Aku baik- baik saja, secara fisik aku sama seperti anak lainnya. Aku pun tidak pernah merasa berbeda. Tapi orang- orang disekitarku tidak setuju. Aku aneh, begitu kata mereka.
Aku memang memiliki duniaku sendiri. Aku lebih memilih menyendiri, menghabiskan waktu berjam- jam hanya dengan dunia fantasiku. Dunia yang tidak bisa aku bagikan kepada siapa pun.
Mungkin jika bisa memilih, aku pun pasti tidak ingin begini. Pasti menyenangkan bisa bermain dengan teman sebaya dan memperebutkan mainan kesayangan. Tidak merasa terasingkan dan merasa dikhususkan seperti ini.
Iya, kata orang aku berbeda. Memang aku akui, ada yang aneh pada diriku. Sejak duduk di bangku playgroup hingga sekolah menengah atas ini aku selalu didampingi ibu di dalam kelas. Iya, ibuku duduk berdampingan denganku di dalam kelas mengikuti pelajaran dari pagi hingga bel pulang berbunyi. Setiap hari.
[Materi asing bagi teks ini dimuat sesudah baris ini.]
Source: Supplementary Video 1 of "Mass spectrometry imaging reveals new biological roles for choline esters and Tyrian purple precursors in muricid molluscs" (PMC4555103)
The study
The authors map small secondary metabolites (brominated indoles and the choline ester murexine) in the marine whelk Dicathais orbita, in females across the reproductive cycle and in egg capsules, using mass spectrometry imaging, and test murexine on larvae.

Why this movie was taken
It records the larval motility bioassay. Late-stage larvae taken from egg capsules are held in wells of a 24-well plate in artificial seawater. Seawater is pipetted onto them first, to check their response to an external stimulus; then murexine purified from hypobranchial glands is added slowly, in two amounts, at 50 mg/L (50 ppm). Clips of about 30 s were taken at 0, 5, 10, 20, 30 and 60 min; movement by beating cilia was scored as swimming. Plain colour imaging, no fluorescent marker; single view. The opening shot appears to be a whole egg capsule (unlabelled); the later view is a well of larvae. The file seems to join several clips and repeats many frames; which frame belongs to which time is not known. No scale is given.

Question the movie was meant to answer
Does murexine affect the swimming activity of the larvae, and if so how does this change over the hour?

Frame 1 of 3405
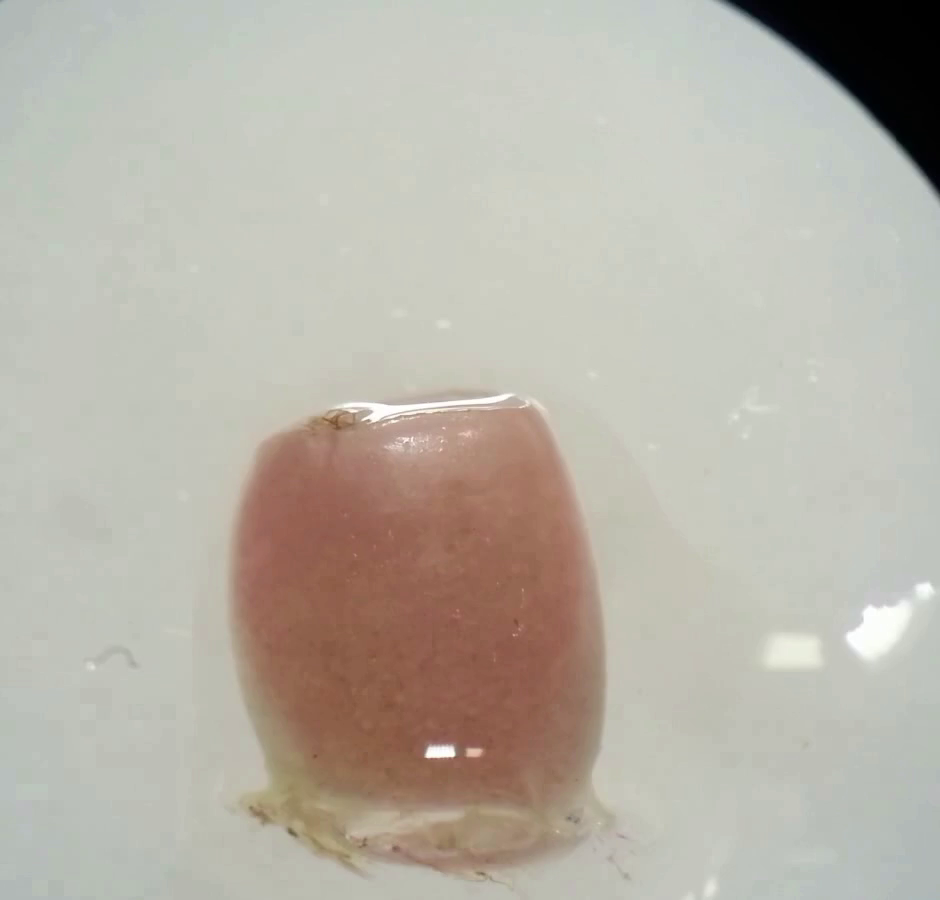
A female *Dicathais orbita* packs her embryos into tough-walled capsules glued to rock by a basal plate, with an apical plug through which larvae eventually hatch. This capsule, apparently detached for study, still has torn attachment material at its base and looks intact and full. Fine, densely packed grains fill nearly the whole pink-tinted chamber, leaving a clearer rim of wall toward the base. The grains are probably embryos or larvae, but individuals cannot be resolved, so their stage and any ciliary beating cannot be judged. The tint may come partly from brominated indole derivatives, since oxidation or light converts the capsule's precursors to purple pigments. In this species viable egg masses are usually yellow and pink or purple ones are typically inviable (PMC3705410), so colour raises a doubt about this brood that only movement can settle.

Inside, embryos develop into veligers, which swim by beating the cilia on the lobes of the velum. In mollusc larvae nerves can speed, slow or arrest this beat, and muscles retract the velum; acetylcholine generally slows or arrests the cilia (PMC7017327). Murexine, a choline ester from the hypobranchial gland, acts on nicotinic acetylcholine receptors and blocks neuromuscular transmission in vertebrates (PMC3705410). It might therefore quiet larvae by acting on velar muscle or on neural control of the cilia. The assay tests whether it suppresses swimming and whether swimming recovers, after seawater alone checks the response to pipetting. No larvae are visibly free yet, so this frame gives no motility baseline.

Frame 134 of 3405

Aku memang kurang bisa berkonsentrasi, emosional, dan tidak peduli lingkungan. Tapi aku heran pada mereka yang mengatakan bahwa aku tidak mengerti apa- apa. Mereka kira aku buta dan tuli? Salah. Sebenarnya aku paham dengan apa yang aku lihat dan dengar. Namun aku memang lebih memilih diam.
Sulit bagiku untuk mengekspresikan apa yang aku rasakan. Jika aku tidak setuju, barang- barang disekitar menjadi sasaran amukan sebagai wujud penolakan. Bagi mereka yang tidak memahamiku, mungkin aku terkesan mengerikan, tapi sebenarnya aku hanya butuh sebuah pelukan.
Untuk berinteraksi pun aku kesulitan. Bukannya aku tidak mau, tapi merekalah yang tidak mau masuk keduniaku. Merekalah yang memagari diri dan enggan menilikku lebih dalam.
Bukan berarti aku tidak mengerti arti kasih sayang. Malah bisa dibilang aku sangat peka. Bisa dengan mudah membedakan ketulusan dan hati yang tidak ada keikhlasan.
Aku tidak pernah malu jika pandangan orang- orang asing itu tampak aneh padaku. Melihat anak lelaki yang harusnya melindungi ibunya malah berlaku sebaliknya. Digandeng ibu kemana- mana, bertingkah tidak selayaknya lelaki dewasa, menggembok diri dari pertemanan. Tapi beginilah aku, harusnya mereka belajar banyak hal dariku. Tentang rasa syukur, keikhlasan, kesabaran dan ketulusan.
Aku bangga menjadi aku yang berkebutuhan khusus seperti ini, bangga memiliki ibu hebat seperti ibuku.
Suatu hari ibu pernah bertanya, mau sampai kapan aku diantar ke sekolah dan ketergantungan dengannya?
Katanya, untuk anak normal seusiaku yang menginjak kepala 2, tidaklah wajar kemana- mana selalu dibuntuti ibu. Aku diam.
Pertanyaannya berlanjut, seandainya nanti ibu sudah tidak ada, apa aku akan baik- baik saja? Aku masih diam, mencoba untuk paham.
Lengan ibu kurasa hangat mendekapku. Iya, apa jadinya aku seorang autisme ini tanpa adanya ibu? Aku tidak tahu.